Give back exactly the lines of the material below, starting with the line with "Frame 541, 04:32:40.978 hour:min:se.msec" and going on through the line with "Frame 657, 05:29:41.267 hour:min:se.msec".

-- Opening Marker --

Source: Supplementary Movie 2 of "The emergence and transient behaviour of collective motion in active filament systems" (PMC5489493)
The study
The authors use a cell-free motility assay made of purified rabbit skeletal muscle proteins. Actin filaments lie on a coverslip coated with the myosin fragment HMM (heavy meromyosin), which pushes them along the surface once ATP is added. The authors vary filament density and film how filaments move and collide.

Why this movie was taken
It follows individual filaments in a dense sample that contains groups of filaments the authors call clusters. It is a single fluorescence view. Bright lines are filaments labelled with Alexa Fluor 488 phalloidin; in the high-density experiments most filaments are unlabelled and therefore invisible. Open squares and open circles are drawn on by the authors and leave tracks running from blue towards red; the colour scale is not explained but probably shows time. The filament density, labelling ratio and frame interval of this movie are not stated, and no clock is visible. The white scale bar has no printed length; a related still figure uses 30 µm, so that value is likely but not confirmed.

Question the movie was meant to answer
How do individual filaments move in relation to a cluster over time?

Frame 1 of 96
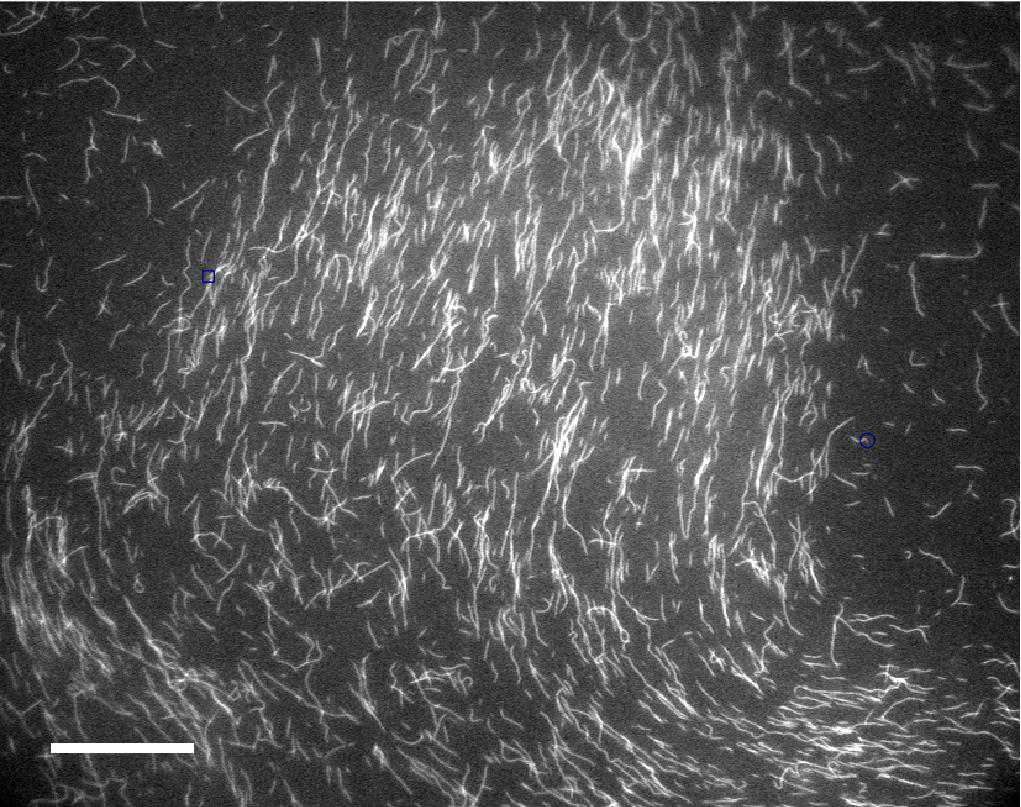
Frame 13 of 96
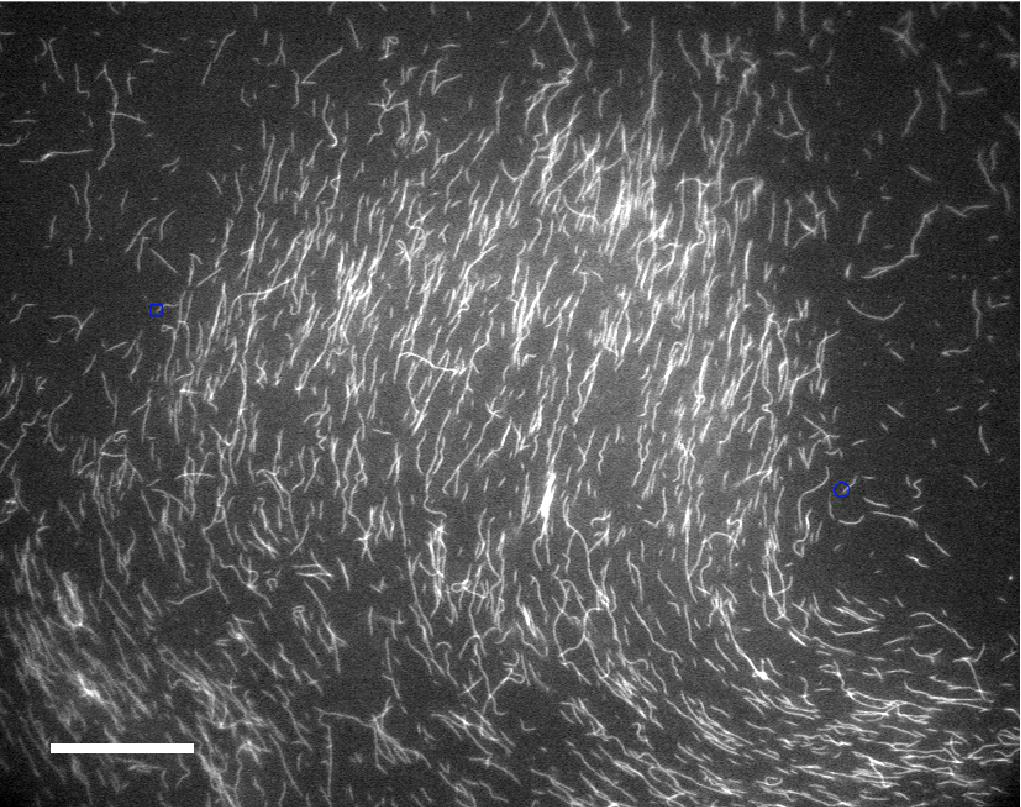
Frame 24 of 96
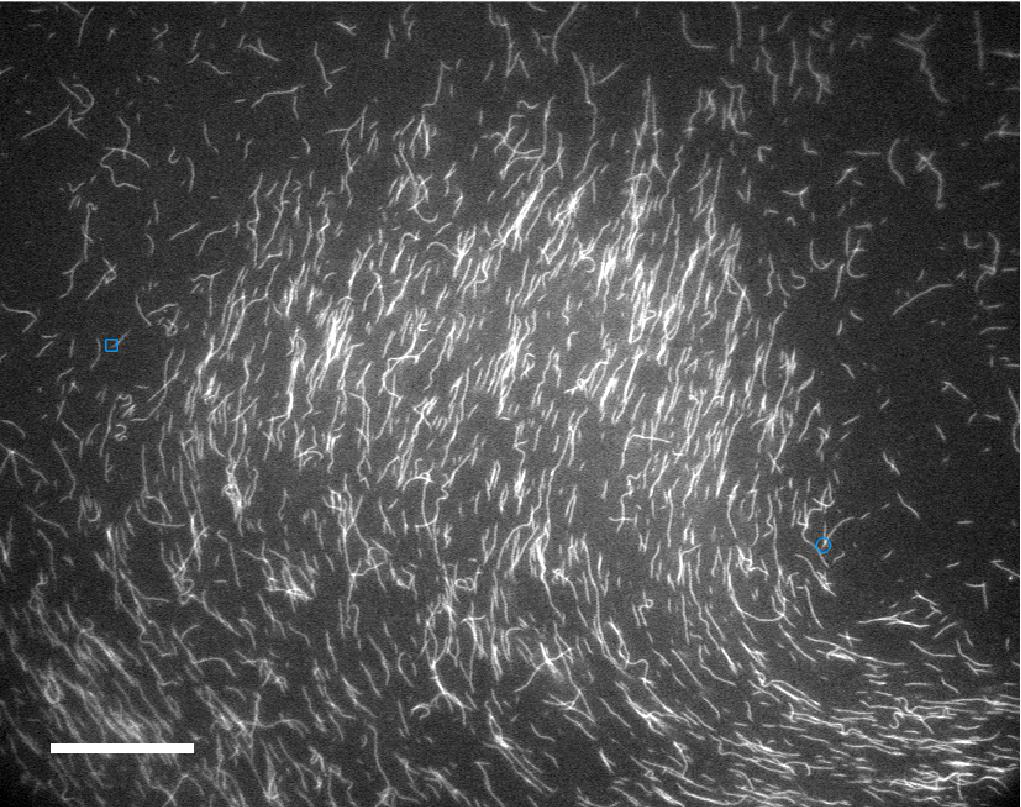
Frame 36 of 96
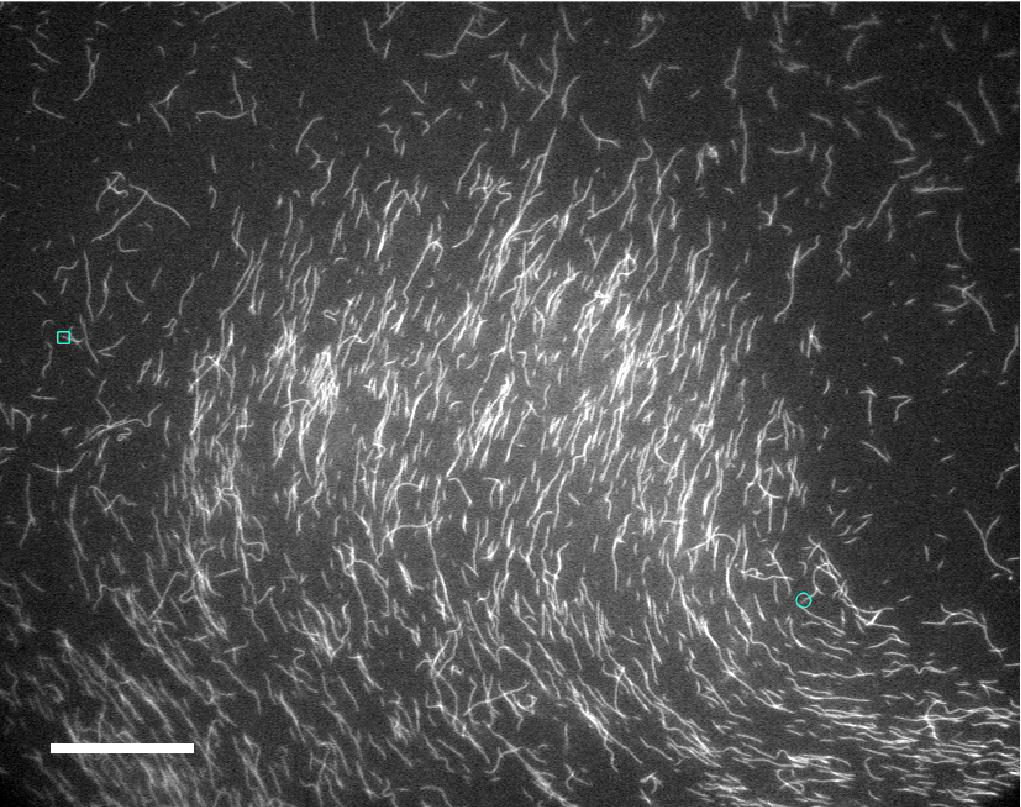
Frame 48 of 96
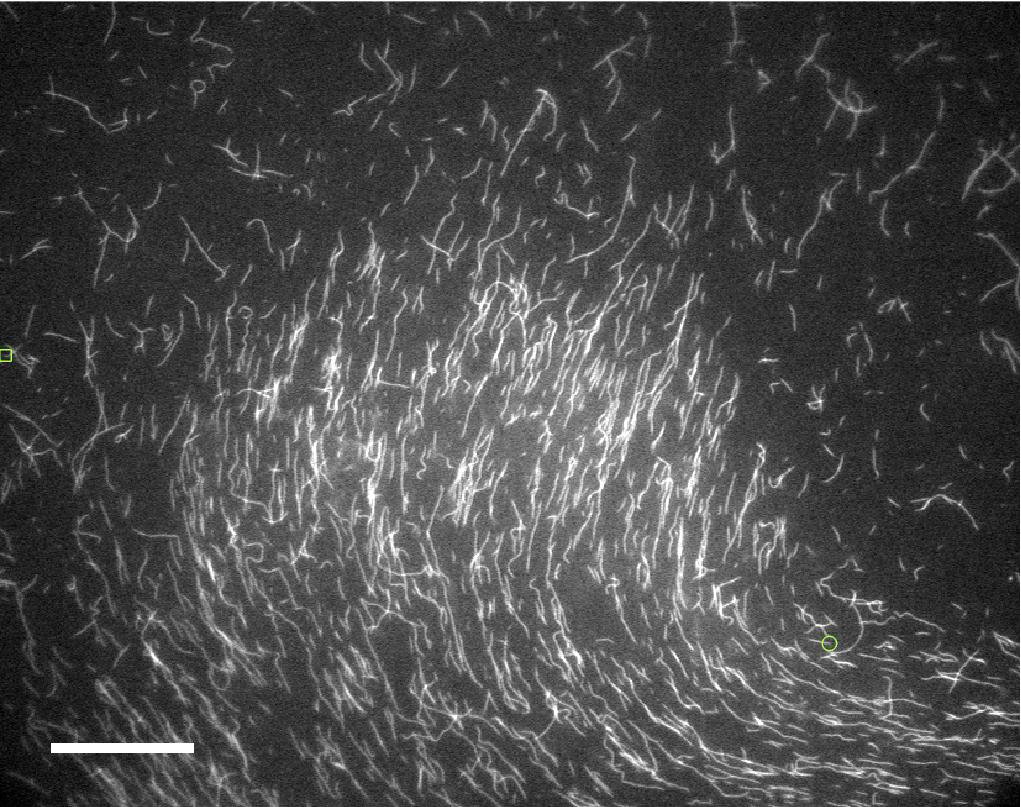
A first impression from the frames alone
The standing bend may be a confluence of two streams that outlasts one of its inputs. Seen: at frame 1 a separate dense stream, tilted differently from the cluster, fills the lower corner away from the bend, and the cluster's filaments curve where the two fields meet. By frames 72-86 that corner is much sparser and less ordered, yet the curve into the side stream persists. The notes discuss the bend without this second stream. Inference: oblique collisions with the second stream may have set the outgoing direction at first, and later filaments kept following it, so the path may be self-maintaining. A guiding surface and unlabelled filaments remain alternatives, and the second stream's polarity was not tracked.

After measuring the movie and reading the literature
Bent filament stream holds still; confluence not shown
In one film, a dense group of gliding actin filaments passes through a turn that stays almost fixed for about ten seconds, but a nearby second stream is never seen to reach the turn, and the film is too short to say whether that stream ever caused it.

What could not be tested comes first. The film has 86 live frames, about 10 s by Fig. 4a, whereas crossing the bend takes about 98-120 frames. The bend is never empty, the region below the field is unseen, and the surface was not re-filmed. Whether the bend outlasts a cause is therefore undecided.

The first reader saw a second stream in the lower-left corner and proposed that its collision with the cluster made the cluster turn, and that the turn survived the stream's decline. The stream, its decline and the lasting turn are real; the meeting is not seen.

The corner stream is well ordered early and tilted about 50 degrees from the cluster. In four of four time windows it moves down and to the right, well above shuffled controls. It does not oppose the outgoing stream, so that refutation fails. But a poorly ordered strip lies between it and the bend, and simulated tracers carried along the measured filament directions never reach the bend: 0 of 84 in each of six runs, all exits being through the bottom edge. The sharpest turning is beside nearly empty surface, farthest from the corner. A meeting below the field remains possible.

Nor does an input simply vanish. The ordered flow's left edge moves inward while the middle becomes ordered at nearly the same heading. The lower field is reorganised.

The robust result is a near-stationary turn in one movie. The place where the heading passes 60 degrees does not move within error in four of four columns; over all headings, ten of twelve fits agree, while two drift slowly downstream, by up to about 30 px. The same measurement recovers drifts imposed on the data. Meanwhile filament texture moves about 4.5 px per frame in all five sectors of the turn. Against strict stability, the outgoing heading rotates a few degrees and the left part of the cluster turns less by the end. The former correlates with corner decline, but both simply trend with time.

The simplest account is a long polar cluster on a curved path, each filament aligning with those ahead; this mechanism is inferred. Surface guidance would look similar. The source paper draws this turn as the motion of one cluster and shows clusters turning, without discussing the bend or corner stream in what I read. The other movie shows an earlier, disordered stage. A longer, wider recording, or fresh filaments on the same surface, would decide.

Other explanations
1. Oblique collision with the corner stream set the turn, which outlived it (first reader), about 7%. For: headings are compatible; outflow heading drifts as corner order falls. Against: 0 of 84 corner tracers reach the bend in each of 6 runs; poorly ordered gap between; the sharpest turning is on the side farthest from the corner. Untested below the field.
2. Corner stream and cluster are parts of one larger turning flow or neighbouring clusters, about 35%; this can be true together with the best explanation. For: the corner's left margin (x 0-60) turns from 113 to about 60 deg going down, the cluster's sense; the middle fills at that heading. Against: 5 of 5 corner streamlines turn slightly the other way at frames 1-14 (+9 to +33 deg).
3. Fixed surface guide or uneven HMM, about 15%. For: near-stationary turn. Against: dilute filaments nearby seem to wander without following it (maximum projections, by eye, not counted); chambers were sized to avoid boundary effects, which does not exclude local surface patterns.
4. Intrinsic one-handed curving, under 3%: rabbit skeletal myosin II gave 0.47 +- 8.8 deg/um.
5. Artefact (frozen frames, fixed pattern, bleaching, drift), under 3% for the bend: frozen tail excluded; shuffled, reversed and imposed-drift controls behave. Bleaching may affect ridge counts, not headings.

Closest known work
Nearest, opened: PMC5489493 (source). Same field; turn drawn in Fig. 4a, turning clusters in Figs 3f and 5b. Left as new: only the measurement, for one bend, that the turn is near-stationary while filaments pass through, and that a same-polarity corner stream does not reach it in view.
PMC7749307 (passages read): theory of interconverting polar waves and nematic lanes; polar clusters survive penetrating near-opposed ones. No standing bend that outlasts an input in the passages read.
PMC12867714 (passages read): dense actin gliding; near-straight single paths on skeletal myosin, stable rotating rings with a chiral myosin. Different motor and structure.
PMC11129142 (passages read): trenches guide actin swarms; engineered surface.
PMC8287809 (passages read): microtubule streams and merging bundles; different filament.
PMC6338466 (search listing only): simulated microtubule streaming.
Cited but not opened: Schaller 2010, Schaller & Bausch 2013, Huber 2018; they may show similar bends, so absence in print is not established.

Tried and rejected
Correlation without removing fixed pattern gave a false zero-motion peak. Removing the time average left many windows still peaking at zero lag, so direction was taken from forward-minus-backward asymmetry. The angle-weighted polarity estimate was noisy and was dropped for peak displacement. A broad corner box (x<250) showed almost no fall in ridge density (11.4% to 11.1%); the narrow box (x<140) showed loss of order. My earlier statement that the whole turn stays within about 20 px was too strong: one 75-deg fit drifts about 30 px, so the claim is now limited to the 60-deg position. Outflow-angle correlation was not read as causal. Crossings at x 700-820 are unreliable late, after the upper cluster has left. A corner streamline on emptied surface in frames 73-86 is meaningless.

-- Closing Marker --
-- Opening Marker --

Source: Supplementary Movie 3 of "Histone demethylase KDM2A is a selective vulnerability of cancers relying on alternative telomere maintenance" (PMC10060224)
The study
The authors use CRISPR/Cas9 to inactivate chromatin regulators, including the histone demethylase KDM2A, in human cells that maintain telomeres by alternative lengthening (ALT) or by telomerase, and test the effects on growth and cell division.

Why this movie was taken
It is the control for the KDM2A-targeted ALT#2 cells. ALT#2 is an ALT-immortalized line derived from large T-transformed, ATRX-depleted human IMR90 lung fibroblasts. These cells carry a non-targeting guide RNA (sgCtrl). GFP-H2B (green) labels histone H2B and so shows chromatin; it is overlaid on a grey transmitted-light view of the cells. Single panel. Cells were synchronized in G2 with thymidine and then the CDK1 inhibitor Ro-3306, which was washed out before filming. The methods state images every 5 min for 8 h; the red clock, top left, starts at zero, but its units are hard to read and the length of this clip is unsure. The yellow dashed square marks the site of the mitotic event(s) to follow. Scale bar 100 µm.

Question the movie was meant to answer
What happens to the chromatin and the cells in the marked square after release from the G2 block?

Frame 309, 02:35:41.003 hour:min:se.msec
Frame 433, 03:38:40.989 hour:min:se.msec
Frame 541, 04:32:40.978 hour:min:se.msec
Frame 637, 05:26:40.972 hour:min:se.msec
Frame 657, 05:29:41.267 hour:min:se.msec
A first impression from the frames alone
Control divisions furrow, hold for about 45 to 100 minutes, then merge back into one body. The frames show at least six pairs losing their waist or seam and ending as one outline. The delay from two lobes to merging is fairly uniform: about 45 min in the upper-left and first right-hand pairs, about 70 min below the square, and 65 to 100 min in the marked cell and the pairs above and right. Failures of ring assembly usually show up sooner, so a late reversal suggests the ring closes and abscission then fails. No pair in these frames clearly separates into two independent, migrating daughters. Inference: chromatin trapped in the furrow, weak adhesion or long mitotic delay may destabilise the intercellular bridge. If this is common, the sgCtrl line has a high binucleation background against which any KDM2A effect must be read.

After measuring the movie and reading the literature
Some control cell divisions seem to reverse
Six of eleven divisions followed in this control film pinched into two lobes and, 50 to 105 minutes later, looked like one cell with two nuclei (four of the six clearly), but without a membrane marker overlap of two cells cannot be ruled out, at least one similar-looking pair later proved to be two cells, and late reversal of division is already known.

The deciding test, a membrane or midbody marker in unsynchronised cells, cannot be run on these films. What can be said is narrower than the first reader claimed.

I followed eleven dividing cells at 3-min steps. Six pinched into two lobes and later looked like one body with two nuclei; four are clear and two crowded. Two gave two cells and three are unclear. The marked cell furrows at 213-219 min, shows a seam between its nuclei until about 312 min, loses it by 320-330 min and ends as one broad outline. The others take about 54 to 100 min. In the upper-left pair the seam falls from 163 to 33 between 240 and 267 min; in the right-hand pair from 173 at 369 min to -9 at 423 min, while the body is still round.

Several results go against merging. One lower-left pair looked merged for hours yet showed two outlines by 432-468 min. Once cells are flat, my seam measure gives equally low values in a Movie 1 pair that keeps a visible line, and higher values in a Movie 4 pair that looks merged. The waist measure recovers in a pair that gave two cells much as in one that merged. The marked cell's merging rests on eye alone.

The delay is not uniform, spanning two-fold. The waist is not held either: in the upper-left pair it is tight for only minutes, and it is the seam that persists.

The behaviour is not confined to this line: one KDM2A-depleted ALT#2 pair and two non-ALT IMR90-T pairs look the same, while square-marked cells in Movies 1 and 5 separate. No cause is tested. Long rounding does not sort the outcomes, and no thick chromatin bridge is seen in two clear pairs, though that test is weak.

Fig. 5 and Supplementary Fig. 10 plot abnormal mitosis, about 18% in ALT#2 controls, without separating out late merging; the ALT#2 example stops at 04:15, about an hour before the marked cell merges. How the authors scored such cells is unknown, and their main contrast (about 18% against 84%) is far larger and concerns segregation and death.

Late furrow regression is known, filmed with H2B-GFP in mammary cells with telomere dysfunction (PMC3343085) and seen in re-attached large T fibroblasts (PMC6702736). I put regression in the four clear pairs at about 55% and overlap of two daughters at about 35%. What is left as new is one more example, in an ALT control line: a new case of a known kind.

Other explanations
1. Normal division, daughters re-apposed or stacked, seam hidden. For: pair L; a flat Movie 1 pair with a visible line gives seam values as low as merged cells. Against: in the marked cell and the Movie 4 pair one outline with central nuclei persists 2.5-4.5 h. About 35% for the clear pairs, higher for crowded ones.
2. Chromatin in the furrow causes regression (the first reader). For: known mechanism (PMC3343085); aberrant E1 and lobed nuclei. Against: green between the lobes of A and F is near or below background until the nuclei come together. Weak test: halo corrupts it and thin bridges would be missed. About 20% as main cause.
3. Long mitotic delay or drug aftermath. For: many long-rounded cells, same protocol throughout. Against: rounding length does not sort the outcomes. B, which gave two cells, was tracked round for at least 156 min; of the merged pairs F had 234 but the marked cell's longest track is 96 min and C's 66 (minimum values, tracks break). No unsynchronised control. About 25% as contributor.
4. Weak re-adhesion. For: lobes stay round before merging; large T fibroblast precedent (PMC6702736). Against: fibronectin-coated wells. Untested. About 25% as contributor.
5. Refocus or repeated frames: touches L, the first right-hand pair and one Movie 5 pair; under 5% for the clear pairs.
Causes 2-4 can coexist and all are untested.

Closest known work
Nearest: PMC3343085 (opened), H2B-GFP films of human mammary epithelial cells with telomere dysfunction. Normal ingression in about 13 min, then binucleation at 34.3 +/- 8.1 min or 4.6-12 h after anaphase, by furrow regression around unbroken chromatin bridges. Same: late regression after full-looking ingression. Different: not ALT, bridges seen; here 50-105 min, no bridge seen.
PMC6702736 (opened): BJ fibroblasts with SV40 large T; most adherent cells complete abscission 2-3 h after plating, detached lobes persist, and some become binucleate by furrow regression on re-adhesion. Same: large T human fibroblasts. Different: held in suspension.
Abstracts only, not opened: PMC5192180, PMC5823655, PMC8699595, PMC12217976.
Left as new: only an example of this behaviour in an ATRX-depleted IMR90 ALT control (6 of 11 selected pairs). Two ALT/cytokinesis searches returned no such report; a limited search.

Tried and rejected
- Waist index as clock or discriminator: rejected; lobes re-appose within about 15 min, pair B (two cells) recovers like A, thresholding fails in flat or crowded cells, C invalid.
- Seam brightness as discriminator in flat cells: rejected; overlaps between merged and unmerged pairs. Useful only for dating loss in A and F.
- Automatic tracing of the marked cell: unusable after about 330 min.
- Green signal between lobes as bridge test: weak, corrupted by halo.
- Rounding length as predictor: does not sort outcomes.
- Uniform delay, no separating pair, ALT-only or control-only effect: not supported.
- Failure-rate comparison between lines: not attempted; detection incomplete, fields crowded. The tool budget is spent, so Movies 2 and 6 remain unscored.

-- Closing Marker --

§ **Expected answer**
Frame 541, 04:32:40.978 hour:min:se.msec
Frame 637, 05:26:40.972 hour:min:se.msec
Frame 657, 05:29:41.267 hour:min:se.msec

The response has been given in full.